Oct 6, 2025, 11:32:02 AMOct 6

to Dataverse Users Community

Hi everyone,

We have a couple of important institutional datasets that will grow over time (new files to be deposited every month). While we would prefer to deposit as static datasets, the volume and timeliness of the data, along with the way people will use it make this impractical. So, we are trying to figure out a way to archive them in Dataverse that’s citable, clear, and sustainable as a "growing" dataset.

Could anyone share:

Examples of Dataverses / datasets doing this
Best practices for documenting update frequency (in README, metadata, etc.)
Strategies for versioning
Workflow tips or automated methods (using API, scripts)
How you guide users to cite evolving datasets

Thanks in advance for any pointers.

Lora

Lora Leligdon | Dartmouth Libraries Head of Research Facilitation | Dartmouth | Hanover, NH 03755 | Make an Appointment

Leonid Andreev

unread,

Oct 10, 2025, 4:37:03 PMOct 10

to Dataverse Users Community

Hi Lora,

There are real life examples of such "growing datasets", where authors publish a new version of a dataset, at scheduled intervals and/or when new data become available.

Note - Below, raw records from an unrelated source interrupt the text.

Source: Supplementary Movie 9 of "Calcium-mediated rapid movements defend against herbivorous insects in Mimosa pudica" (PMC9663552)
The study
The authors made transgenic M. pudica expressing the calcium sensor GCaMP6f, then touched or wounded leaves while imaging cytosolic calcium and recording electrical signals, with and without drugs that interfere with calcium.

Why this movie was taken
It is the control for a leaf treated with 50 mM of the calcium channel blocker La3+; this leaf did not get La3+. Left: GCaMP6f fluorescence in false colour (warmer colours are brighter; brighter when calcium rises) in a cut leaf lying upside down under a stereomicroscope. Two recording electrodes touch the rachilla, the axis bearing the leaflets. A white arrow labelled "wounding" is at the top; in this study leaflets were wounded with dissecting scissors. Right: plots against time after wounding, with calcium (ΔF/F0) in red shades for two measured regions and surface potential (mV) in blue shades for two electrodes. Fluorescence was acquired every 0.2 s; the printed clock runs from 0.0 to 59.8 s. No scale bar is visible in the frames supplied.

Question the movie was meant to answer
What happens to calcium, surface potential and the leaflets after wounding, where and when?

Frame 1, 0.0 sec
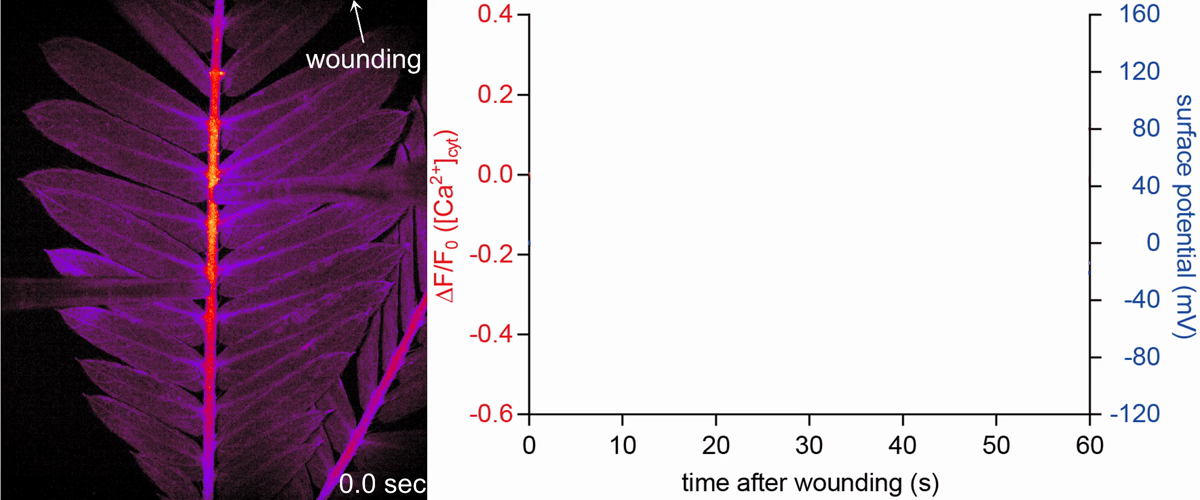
The leaf is close to rest, its paired leaflets spread along the rachilla, whose vascular strands link them. Each leaflet joins the axis at a small motor organ, the tertiary pulvinus. Earlier work on Mimosa shows that wounding sends electrical signals along the vasculature. When these excite the pulvinus, its motor cells on one side lose ions, then water and turgor, and the leaflet folds toward the upper leaf surface, which here faces away from the viewer. Calcium entering the cytosol is thought to help trigger that ion loss (PMC7284940).

GCaMP6f reports cytosolic calcium, while two electrodes, seen as dim bands reaching the rachilla from opposite sides at different distances from the wound, record surface potential. With no La3+ to block calcium channels, the leaf shows the normal response: whether calcium and voltage change together, in what order along the axis, and whether folding follows.

At 0.0 s the leaflets are open along both axes in view, except for two on one side of the wound-side end, which already tilt up and out of focus, probably jolted by the cut. The plots hold no traces yet. The rachilla, leaflet bases and veins already outshine the blades, but this is raw fluorescence, so thicker tissue or more sensor could explain it as well as higher resting calcium. The cut itself lies beyond the field, near the tip of a leaflet whose base is in view, so any signal must travel in.

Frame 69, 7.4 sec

There are different ways to organize and/or package the actual files, depending on the nature of your data and the update process.

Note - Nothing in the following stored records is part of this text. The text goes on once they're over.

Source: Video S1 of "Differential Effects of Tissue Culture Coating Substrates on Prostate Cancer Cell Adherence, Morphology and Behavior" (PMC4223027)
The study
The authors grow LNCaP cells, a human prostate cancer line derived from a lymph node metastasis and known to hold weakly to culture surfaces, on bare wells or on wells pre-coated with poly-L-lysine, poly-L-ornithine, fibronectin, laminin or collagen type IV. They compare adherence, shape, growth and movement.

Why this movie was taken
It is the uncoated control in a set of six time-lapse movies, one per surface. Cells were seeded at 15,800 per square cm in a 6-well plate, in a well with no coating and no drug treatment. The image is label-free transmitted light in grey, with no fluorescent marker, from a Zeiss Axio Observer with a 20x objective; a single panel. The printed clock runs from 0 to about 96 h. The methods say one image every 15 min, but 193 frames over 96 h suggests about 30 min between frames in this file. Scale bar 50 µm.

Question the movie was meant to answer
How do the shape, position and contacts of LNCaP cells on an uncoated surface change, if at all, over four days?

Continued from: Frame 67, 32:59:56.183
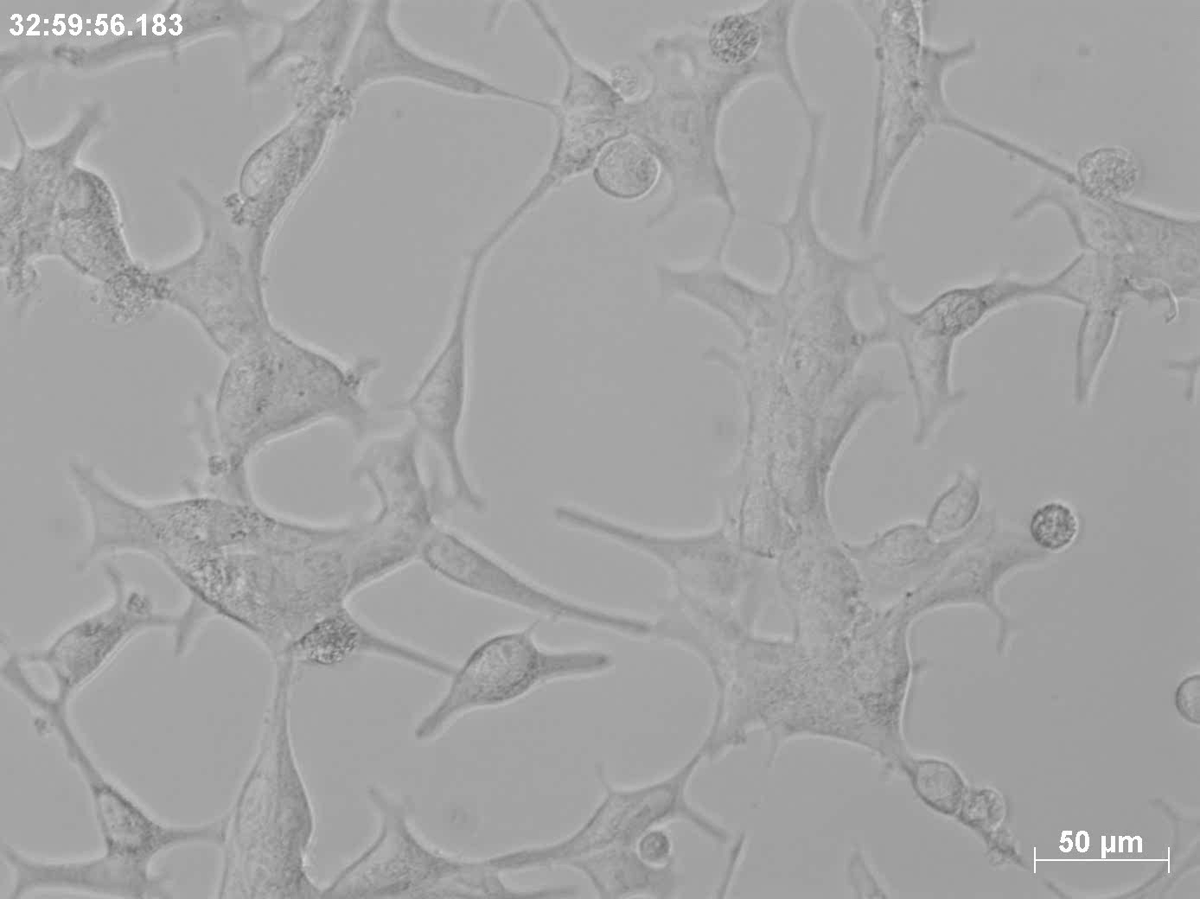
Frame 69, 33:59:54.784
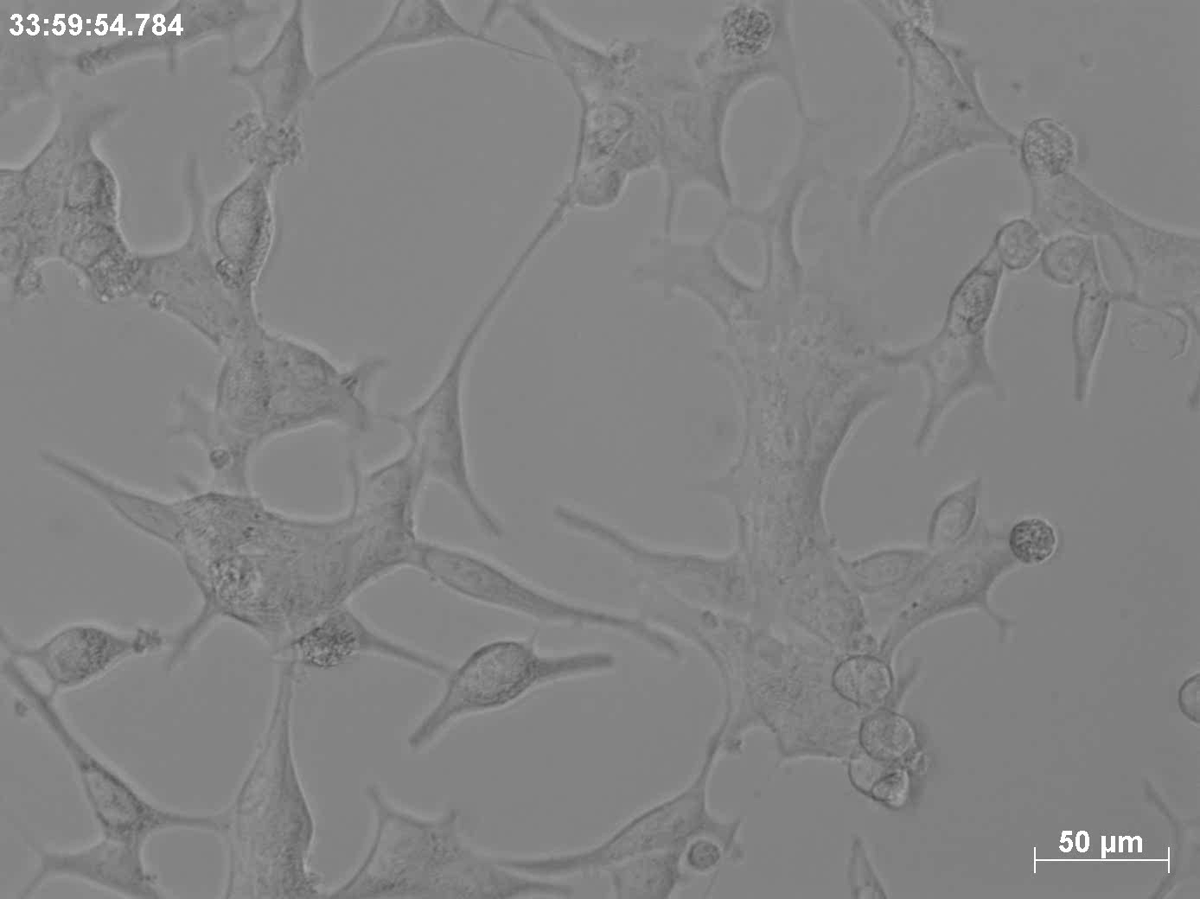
The LNCaP cells are dividing without leaving their network. The clear sphere in the upper-centre node becomes two smaller round cells by 33.5 h, which are starting to flatten by 34 h, supporting the mitotic reading of its rounding. At the upper right, a spread cell between the spindle and the sheet rounds to about 24 µm by 33.5 h, and by 34 h two spheres of about 17 µm sit there, each still touching a neighbour. Such shape changes suggest focal adhesions loosening and cortical tension rising at mitosis, while neighbour contacts keep the daughters in place. A cell at the edge of the right-centre sheet probably does the same.

That last rounding coincides with the trailing chain below the sheet being drawn in by tens of micrometres within half an hour, perhaps by contraction after its anchors gave way. The upper-right cell also shortens its long process and closes up to the sheet, while the granular ball shifts along undivided. The rebuilt bridge holds.

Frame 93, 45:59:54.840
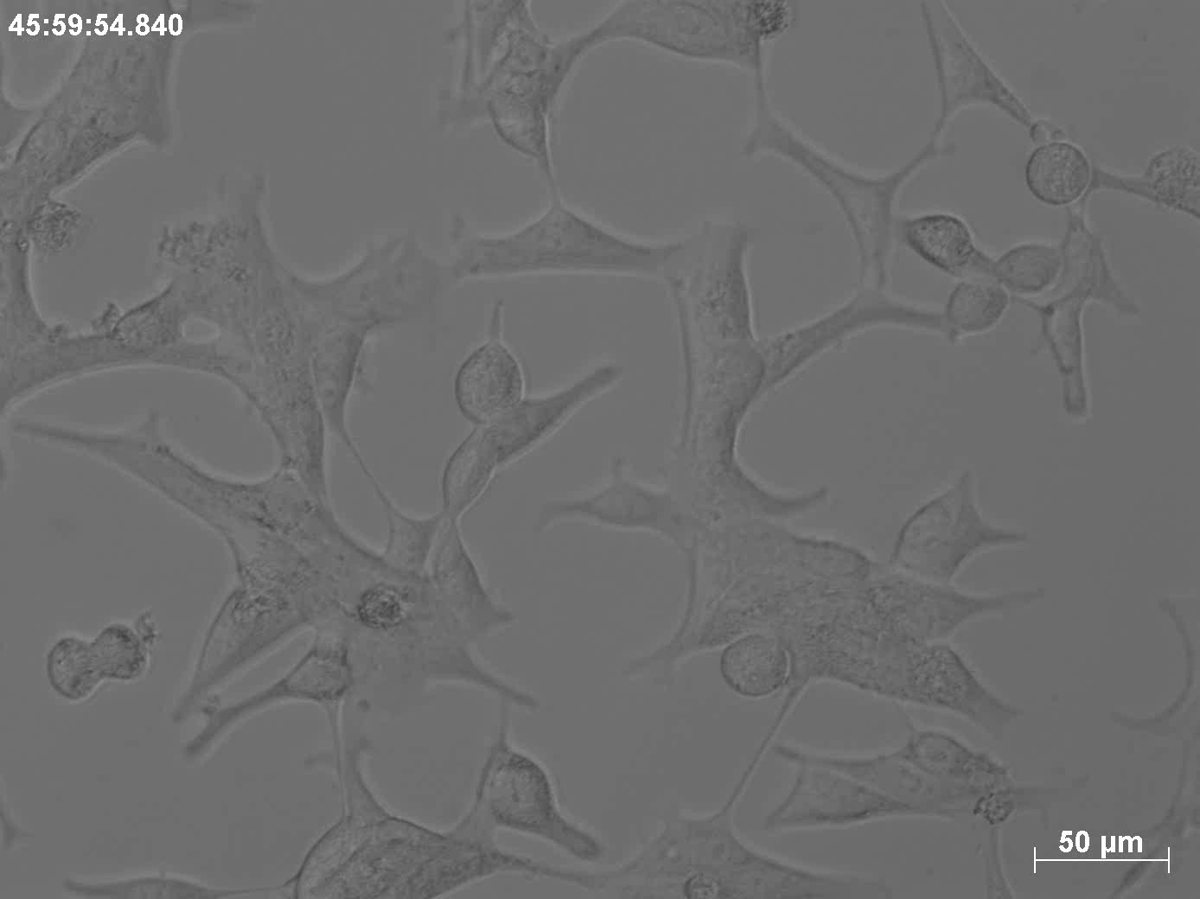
The LNCaP cells keep merging into larger multicellular bands while dividing in place, and division itself now breaks a bridge. The rebuilt bridge parts by 35 h and rejoins by about 40 h. At 44.5 h the spindle that forms it lets go at both ends and rounds to about 28 µm, becoming two adjoining cells by 45.5 h. The gap is open at 46 h. A link one cell wide therefore seems to last only until that cell enters mitosis, when focal adhesions are known to disassemble in other cells (PMC9106588). A triangular cell meanwhile links the upper-centre node to the right column.

The lower-left node and the chain above it close the oval gap between them after 40 h. By 46 h they form one diagonal sheet, probably drawn together by junctions and actomyosin tension. Large spheres on that chain at 40 h are flat by 44 h.

An isolated lower-left spindle keeps its processes until 45 h, rounds to about 26 µm at 45.5 h and is two joined spheres at 46 h, most likely late cytokinesis. It still carries its clump, so ragged edges need not mean injury. The granular ball is compact and undivided on the sheet.

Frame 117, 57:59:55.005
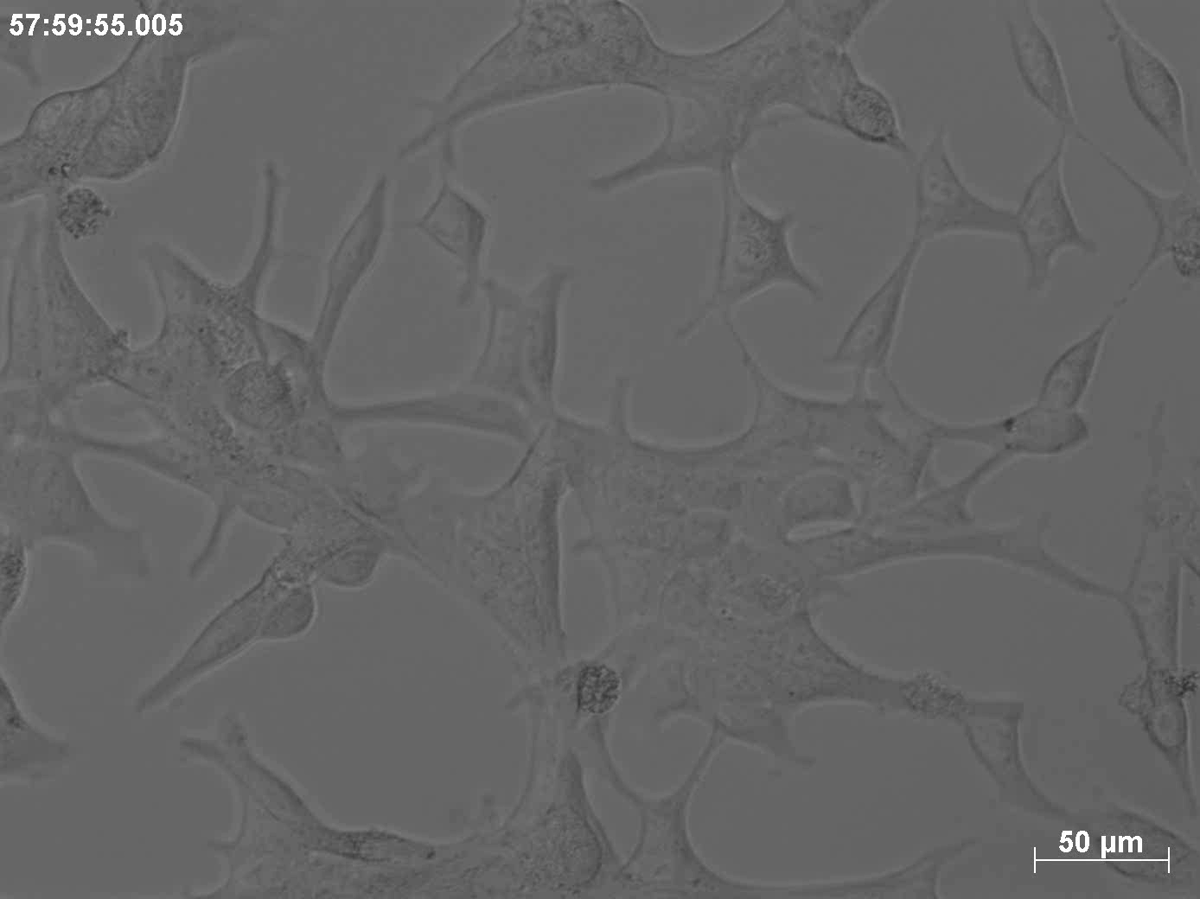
The LNCaP cells close the gap between their two main nodes by spreading the sheets themselves, where earlier thin bridges failed. Both sheets push fingers and thin lamellae into the gap from 48 h, overlap at about 51–52 h and are continuous by about 53 h. Broad lamellae probably give more contact for junctions to mature, but the seam is not secure: a slit opens along it at 56.5 h and is about 60 µm long by 58 h, while contacts above and below it hold. The granular ball travels about 70 µm toward the seam by 54 h, undivided, then nearly stops, so it is probably a passive passenger reporting the sheet's movement.

Other links are lost. A cell in the right column rounds to about 25 µm at 49–49.5 h and flattens into the sheet below by 50 h, leaving the column as a thin strand that is still stretched at 58 h. A wide gap opens beneath the lower-left sheet, consistent with tension and migration redistributing cells.

Division continues. A spindle above the seam is a sphere at 55.5 h and two spheres of about 18 µm at 56 h, just before the slit opens beside them. The isolated lower-left pair leaves the field by 50 h.

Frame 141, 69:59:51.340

In the most straightforward scenario you just add one or more extra files, with one month-worth of data in each, every month.

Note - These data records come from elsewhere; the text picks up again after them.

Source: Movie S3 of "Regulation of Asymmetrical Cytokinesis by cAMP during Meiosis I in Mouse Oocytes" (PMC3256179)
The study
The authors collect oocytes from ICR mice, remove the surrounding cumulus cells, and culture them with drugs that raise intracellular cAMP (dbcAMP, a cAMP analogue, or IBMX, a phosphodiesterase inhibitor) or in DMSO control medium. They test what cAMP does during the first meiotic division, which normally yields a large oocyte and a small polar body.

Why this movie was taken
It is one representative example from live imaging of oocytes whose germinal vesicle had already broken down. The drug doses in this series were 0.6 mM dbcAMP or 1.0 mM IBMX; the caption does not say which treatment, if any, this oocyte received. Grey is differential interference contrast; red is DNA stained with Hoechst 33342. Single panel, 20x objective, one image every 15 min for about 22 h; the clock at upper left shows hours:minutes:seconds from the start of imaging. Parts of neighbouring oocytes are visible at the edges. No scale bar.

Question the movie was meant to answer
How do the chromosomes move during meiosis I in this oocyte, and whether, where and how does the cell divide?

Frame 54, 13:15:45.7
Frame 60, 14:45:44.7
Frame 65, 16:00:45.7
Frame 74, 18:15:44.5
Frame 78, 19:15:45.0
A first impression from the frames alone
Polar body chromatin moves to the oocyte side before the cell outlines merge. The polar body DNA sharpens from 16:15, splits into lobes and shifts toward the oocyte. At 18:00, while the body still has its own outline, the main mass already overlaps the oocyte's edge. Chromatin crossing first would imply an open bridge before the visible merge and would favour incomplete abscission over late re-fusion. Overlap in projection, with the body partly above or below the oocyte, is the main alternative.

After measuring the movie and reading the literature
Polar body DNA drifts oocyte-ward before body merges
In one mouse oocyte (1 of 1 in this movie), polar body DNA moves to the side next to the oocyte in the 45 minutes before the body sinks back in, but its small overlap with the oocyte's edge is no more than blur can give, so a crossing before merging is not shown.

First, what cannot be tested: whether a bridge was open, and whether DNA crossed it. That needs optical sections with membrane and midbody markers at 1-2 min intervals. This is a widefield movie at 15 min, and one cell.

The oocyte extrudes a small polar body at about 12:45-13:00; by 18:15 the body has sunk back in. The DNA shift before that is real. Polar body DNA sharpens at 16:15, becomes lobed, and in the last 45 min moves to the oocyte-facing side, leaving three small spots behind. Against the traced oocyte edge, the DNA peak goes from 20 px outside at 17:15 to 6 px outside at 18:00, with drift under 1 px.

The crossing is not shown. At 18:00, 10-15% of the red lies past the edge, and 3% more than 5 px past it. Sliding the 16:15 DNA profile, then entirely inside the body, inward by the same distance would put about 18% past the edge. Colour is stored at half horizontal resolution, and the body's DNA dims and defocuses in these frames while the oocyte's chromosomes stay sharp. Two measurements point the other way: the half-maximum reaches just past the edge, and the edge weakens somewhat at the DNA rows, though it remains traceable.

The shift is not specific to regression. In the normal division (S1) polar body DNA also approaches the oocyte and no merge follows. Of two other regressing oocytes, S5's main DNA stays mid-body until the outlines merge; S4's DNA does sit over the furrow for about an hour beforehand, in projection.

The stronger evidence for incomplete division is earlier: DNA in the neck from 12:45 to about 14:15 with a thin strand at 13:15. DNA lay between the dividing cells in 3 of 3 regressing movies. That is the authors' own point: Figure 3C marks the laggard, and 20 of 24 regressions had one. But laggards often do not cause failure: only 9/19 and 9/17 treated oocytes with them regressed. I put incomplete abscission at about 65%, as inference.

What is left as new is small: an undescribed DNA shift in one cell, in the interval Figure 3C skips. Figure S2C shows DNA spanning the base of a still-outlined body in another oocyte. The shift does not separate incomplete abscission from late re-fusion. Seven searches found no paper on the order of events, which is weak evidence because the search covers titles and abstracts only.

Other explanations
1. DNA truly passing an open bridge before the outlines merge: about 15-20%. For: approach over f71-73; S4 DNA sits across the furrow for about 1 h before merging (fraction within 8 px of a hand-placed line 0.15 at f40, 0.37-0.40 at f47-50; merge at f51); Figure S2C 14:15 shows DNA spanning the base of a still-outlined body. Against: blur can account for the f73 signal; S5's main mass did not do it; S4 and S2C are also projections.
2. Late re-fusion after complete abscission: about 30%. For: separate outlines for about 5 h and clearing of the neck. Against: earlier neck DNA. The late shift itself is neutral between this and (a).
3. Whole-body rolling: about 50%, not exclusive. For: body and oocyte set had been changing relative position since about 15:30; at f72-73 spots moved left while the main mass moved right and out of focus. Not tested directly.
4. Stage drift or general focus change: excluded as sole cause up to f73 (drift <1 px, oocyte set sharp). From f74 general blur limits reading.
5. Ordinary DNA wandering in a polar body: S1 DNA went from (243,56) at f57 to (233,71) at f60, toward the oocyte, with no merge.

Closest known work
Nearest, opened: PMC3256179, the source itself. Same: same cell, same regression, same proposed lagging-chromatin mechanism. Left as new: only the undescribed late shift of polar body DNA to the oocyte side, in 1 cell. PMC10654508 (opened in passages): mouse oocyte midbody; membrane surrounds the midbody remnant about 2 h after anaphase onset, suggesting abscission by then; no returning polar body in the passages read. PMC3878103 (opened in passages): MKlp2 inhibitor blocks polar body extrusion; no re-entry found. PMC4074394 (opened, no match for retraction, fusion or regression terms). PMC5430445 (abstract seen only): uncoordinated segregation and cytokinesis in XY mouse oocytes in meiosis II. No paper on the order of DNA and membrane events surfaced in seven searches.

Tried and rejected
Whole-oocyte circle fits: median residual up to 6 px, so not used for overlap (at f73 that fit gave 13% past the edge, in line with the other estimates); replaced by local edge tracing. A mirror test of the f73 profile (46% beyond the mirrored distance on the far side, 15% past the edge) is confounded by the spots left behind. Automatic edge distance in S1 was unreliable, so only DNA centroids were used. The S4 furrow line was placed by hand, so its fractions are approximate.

Or you can take advantage of the "file replacement" mechanism in Dataverse. That way the number of files in the latest published version stays manageable; but for every file users can trace the history of updates and additions, and access archived versions of the file from specific past versions of the dataset.

Here's a real life example: https://dataverse.harvard.edu/dataset.xhtml?persistentId=doi:10.7910/DVN/VH6GVH. Note that this happens to be the dataset with the highest number of published versions at Harvard (425 as of writing this!). There are 10 files in the latest published version; but 8 of them have been continuously replaced with new versions (almost) every time a new version of the dataset was published.

Please note that there are known performance issues with datasets with 100s of versions. For ex., with the dataset above, you can easily access specific versions directly in the UI (for ex., https://dataverse.harvard.edu/dataset.xhtml?persistentId=doi:10.7910/DVN/VH6GVH&version=301.0); however, if you try and click on the "Versions" tab that tracks the overall revisions history of the dataset, it will take some appreciable time to populate that view. But, if you are planning to publish monthly, it should take some years before you accumulate enough versions to cause such problems... and by then we will, hopefully, have it all resolved.

I'll try and look for some scripts that may have been created for similar workflows in the past. You may also try and contact the author of the dataset above (note that he has a few more datasets in the collection - https://dataverse.harvard.edu/dataverse/layline - with similar, if slightly less frightening numbers of versions). Chances are he'll be willing to share the API scripts he's been using.

All the best,

-Leo

Lora Leligdon

unread,

Oct 13, 2025, 9:04:00 AMOct 13

to Dataverse Users Community

Thank you for your reply, Leo! I hadn't considered performance issues with large version numbers, but that makes sense. Thanks for sharing this example. It will help us set our institutional policy.